Однако не все в моей жизни было безоблачно. Тайная
червоточина точила меня. Порой во сне я невольно вспоминал о своем рождении, о
своей жуткой тайне, и всякий раз меня охватывал ужас. Я просыпался в холодном
поту, садился, стряхивая с себя остатки кошмарного видения, и твердил про себя:
«Нет, это невозможно». Потом я ложился вновь и, вперившись взглядом в темноту,
сознавал, что привидевшийся мне томительный сон — правда. Да, в отличие от всех
других людей, я не имел ни нормальной семьи, ни детства. Я — вовсе не тот, за
кого меня принимают. И я снова с мучительной отчетливостью видел свою
мать-королеву, темные воды реки, по которой мы с отцом спасались бегством,
мрачные пейзажи горной Шотландии.
Иногда мне казалось, что после этих тяжких сновидений
слежка, которую я давно уже замечал за собой, становилась более откровенной и
количество соглядатаев прибавлялось. Пытаясь обрести покой, я внушал себе, что
виной всему мое разыгравшееся воображение. Тем не менее тревожные мысли и
воспоминания посещали меня все чаще, и мрачные тени, которые они бросали на мою
жизнь, сгущались.
Признаюсь, меня нельзя было назвать монахом, безупречно
соблюдающим все обеты. Если вы помните, молоко всегда оставалось моей
излюбленной пищей. Дьявол часто искушал меня видением женской груди,
переполненной молоком. Даже во время Великого поста я не мог обойтись без
молока, и нарушение поста являлось самым тяжким моим грехом. Деревенский сыр я
тоже очень любил и ел его пригоршнями. Мягкая, нежная пища неизменно возбуждала
мой аппетит, но пристрастие к молоку и сыру было особенно сильным.

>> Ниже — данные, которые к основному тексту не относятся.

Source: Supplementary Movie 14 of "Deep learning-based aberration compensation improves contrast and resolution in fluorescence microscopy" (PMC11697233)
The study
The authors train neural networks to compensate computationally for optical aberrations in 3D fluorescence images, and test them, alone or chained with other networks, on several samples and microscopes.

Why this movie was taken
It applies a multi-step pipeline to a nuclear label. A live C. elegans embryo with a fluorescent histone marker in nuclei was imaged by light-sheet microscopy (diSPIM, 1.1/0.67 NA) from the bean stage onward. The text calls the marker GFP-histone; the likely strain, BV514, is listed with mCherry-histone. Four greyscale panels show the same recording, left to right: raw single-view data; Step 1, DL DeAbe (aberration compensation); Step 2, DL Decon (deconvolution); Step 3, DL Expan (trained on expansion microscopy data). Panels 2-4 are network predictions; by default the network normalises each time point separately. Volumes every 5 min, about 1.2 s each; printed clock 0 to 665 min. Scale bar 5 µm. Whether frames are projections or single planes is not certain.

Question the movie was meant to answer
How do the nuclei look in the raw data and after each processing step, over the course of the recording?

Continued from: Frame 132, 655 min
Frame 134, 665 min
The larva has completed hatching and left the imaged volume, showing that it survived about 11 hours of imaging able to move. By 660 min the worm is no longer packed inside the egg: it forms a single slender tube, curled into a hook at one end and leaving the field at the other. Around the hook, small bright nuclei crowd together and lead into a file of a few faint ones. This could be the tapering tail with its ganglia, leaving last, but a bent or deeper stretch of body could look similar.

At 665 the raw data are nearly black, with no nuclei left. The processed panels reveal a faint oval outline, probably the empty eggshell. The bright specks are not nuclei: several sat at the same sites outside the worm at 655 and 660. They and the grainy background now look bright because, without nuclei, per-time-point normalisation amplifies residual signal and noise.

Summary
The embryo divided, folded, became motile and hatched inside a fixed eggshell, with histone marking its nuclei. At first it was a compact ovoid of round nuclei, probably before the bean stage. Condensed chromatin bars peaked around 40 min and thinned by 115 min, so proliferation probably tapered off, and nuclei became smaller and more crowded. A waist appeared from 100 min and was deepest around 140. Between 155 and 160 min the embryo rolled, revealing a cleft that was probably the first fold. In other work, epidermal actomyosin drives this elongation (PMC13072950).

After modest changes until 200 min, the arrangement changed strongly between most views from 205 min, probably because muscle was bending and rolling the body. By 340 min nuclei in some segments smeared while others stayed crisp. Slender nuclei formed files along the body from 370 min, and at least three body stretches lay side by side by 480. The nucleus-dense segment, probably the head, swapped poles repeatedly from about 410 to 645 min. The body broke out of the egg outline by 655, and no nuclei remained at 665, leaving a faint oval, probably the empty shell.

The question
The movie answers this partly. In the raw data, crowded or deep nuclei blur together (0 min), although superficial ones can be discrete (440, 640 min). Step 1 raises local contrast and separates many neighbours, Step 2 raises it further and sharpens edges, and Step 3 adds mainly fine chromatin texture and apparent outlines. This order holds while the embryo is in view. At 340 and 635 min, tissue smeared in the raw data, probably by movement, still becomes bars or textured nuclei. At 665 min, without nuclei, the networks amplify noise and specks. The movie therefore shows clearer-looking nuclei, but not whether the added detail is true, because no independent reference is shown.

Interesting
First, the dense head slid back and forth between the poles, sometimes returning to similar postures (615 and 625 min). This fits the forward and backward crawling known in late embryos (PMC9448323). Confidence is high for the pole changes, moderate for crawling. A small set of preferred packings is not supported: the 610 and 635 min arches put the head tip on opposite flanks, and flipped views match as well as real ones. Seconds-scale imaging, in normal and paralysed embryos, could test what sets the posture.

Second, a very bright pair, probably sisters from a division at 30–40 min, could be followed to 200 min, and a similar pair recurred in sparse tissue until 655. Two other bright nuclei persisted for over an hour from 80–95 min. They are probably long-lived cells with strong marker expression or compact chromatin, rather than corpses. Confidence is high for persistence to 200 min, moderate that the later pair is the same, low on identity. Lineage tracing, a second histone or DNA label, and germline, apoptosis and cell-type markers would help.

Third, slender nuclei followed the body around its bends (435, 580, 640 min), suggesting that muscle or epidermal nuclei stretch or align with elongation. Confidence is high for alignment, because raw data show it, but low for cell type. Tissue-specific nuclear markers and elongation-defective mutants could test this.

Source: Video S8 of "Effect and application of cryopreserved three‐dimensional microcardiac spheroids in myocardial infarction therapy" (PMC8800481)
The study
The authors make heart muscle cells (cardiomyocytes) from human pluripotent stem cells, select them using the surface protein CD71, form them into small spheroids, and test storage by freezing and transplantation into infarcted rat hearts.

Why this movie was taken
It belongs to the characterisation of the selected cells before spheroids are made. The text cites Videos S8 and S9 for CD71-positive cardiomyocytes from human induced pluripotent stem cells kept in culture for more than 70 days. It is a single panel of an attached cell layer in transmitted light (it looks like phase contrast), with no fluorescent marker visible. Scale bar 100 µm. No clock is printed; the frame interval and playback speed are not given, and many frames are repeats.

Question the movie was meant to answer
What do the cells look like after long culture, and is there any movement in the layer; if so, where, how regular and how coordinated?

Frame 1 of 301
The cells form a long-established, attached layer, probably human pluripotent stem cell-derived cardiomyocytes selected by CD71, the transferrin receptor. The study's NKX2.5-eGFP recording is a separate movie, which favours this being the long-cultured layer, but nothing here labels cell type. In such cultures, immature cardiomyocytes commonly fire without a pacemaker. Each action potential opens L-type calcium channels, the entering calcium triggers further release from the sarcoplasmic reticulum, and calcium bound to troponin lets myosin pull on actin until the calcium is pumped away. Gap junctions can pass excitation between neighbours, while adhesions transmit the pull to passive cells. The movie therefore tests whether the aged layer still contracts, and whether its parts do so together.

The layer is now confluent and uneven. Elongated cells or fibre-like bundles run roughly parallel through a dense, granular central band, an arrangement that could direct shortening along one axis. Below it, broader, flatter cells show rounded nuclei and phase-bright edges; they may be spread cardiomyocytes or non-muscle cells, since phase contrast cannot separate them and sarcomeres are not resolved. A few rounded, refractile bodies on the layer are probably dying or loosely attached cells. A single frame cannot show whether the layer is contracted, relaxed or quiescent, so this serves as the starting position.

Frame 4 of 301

Как-то ранним утром я шел через поле, где паслись коровы.
Рассвет лишь занимался, вокруг не было ни души. По крайней мере, мне так
казалось. Подойдя к одной из коров, я с наслаждением припал к ее вымени и
принялся с жадностью сосать теплое молоко.

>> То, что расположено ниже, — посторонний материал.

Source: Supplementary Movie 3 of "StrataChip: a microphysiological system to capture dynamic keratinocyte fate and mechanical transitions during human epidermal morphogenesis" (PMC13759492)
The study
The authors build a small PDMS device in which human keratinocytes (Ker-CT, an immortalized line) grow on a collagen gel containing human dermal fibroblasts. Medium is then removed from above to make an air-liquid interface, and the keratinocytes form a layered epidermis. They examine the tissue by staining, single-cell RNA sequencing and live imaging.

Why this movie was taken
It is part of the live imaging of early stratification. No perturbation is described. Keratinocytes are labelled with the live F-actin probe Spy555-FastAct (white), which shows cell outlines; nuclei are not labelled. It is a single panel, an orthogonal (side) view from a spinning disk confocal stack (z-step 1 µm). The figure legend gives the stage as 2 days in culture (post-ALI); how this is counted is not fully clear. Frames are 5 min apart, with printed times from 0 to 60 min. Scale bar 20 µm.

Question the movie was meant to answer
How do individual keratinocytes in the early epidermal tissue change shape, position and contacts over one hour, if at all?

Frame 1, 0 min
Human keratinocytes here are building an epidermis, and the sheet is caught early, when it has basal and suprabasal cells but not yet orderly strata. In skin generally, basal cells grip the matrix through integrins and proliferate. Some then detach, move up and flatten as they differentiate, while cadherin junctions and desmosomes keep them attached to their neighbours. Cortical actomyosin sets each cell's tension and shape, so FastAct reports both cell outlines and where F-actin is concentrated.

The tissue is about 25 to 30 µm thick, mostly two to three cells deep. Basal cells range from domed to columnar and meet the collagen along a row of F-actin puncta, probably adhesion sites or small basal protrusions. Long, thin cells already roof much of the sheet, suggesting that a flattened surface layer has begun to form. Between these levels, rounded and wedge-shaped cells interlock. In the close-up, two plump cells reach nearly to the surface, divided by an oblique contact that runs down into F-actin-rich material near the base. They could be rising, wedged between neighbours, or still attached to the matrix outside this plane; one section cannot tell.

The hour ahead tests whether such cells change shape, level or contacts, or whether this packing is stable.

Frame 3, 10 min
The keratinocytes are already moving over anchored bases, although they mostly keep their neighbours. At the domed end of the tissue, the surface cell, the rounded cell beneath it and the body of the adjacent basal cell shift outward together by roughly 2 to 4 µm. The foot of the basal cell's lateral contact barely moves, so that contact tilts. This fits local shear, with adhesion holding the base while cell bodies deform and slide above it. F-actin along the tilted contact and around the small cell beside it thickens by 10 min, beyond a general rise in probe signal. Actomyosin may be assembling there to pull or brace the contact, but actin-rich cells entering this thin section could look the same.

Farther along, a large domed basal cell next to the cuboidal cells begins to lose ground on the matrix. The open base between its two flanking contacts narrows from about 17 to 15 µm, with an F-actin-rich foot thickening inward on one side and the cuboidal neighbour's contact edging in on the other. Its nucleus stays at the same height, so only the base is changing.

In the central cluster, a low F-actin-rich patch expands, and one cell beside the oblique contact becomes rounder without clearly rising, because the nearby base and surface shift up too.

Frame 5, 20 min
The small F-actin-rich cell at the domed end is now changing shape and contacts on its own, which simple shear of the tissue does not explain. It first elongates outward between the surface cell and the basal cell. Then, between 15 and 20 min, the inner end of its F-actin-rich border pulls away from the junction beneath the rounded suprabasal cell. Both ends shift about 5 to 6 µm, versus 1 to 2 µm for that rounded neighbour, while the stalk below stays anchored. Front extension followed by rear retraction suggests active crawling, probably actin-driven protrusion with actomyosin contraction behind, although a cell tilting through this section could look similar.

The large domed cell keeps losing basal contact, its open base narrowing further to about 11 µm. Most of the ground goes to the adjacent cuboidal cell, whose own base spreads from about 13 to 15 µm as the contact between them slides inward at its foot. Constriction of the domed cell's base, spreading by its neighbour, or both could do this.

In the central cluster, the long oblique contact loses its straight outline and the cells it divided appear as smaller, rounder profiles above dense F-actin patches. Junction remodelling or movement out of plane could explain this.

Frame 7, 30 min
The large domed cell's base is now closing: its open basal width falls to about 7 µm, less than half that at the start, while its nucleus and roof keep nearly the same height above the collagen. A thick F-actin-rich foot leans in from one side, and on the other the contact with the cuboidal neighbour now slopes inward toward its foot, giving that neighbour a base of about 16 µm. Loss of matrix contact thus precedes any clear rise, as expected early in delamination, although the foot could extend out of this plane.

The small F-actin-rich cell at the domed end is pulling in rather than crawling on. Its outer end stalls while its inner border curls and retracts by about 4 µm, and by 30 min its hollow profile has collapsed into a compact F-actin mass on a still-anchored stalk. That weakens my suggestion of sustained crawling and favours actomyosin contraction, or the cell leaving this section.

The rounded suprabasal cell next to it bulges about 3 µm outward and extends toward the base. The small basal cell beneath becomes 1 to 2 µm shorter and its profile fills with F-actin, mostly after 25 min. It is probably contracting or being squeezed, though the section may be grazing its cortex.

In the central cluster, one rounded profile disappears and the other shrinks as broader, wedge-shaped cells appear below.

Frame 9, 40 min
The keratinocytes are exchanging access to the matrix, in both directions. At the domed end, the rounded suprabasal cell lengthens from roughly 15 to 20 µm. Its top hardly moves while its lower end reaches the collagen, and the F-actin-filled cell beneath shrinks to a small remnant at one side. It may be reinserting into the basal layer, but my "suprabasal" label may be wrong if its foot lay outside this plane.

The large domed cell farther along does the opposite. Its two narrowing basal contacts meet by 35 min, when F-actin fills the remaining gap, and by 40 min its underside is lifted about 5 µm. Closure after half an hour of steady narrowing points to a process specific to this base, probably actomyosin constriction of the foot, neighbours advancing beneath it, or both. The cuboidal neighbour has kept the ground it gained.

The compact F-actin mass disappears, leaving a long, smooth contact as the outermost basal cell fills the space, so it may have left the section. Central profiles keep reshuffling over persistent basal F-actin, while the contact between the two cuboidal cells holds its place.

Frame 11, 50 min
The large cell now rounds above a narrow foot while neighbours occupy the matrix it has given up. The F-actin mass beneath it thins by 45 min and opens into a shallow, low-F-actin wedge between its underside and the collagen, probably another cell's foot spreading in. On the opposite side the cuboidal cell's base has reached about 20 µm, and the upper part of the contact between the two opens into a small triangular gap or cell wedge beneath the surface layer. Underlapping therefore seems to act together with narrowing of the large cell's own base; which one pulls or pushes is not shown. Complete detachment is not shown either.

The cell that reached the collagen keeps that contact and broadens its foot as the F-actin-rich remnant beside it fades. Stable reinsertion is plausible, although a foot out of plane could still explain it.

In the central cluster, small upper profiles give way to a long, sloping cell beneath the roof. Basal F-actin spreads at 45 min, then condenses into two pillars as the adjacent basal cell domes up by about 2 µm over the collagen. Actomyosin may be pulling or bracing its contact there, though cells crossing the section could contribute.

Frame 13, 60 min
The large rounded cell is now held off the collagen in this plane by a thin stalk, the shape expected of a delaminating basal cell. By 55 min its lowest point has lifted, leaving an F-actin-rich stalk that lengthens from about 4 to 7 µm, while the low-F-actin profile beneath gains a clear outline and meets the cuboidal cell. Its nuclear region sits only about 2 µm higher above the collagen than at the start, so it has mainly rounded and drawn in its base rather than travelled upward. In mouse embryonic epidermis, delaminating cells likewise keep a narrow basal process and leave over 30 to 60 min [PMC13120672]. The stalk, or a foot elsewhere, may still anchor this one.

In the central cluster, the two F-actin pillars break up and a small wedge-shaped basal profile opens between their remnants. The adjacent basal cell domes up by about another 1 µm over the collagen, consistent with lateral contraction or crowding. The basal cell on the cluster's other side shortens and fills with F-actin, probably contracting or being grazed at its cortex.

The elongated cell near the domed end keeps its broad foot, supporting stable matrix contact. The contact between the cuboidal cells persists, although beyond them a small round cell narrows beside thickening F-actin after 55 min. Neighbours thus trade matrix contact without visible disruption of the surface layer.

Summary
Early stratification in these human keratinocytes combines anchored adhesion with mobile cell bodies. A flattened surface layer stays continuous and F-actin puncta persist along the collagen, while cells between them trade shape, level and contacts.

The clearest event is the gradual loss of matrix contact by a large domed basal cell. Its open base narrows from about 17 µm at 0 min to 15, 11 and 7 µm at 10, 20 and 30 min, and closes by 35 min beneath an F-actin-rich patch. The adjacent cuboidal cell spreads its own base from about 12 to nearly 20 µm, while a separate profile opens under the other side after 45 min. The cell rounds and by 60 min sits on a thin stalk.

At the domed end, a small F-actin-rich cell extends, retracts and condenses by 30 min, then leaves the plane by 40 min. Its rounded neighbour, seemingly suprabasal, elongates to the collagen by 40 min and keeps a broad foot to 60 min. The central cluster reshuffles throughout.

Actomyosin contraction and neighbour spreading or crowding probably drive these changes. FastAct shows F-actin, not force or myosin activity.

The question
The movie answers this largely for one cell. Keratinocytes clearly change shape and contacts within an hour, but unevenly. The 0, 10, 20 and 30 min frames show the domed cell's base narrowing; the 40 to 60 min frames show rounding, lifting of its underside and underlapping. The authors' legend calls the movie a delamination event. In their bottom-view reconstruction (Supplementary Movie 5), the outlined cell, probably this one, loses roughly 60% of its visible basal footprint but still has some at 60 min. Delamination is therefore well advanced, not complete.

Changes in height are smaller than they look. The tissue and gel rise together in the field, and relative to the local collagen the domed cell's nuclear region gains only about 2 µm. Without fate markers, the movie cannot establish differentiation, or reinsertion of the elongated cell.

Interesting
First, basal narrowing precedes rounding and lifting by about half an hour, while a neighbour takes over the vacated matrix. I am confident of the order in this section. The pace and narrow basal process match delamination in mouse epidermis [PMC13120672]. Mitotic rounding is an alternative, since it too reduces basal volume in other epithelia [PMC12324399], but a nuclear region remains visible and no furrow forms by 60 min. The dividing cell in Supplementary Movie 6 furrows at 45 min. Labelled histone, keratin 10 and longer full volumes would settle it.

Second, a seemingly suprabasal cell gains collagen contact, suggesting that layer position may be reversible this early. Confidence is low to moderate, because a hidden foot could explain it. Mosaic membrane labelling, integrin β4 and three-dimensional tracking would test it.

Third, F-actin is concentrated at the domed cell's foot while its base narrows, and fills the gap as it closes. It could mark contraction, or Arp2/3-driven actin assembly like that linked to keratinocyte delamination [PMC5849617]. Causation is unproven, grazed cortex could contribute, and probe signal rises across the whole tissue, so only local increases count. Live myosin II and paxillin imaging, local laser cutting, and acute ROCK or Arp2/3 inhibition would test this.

Напившись вдоволь, я растянулся на траве, глядя в светлеющее
небо. Поступок, только что мною совершенный, представлялся мне отвратительным и
грязным. Одиночество мое нарушил пожилой крестьянин. Одет он был бедно, хотя
чрезвычайно чисто и аккуратно, лицо его потемнело от многолетней работы на
солнце.
Завидев меня, он что-то испуганно прошептал и бросился
наутек. Вскочив, я поднял длинные полы своей рясы и побежал вслед за ним.
— Что ты сказал? — спросил я, без труда догнав
старика. Злобно сверкнув глазами, он вновь прошептал что-то нечленораздельное —
возможно, то было проклятие — ив следующую секунду умчался прочь с неожиданной
для столь пожилого человека скоростью.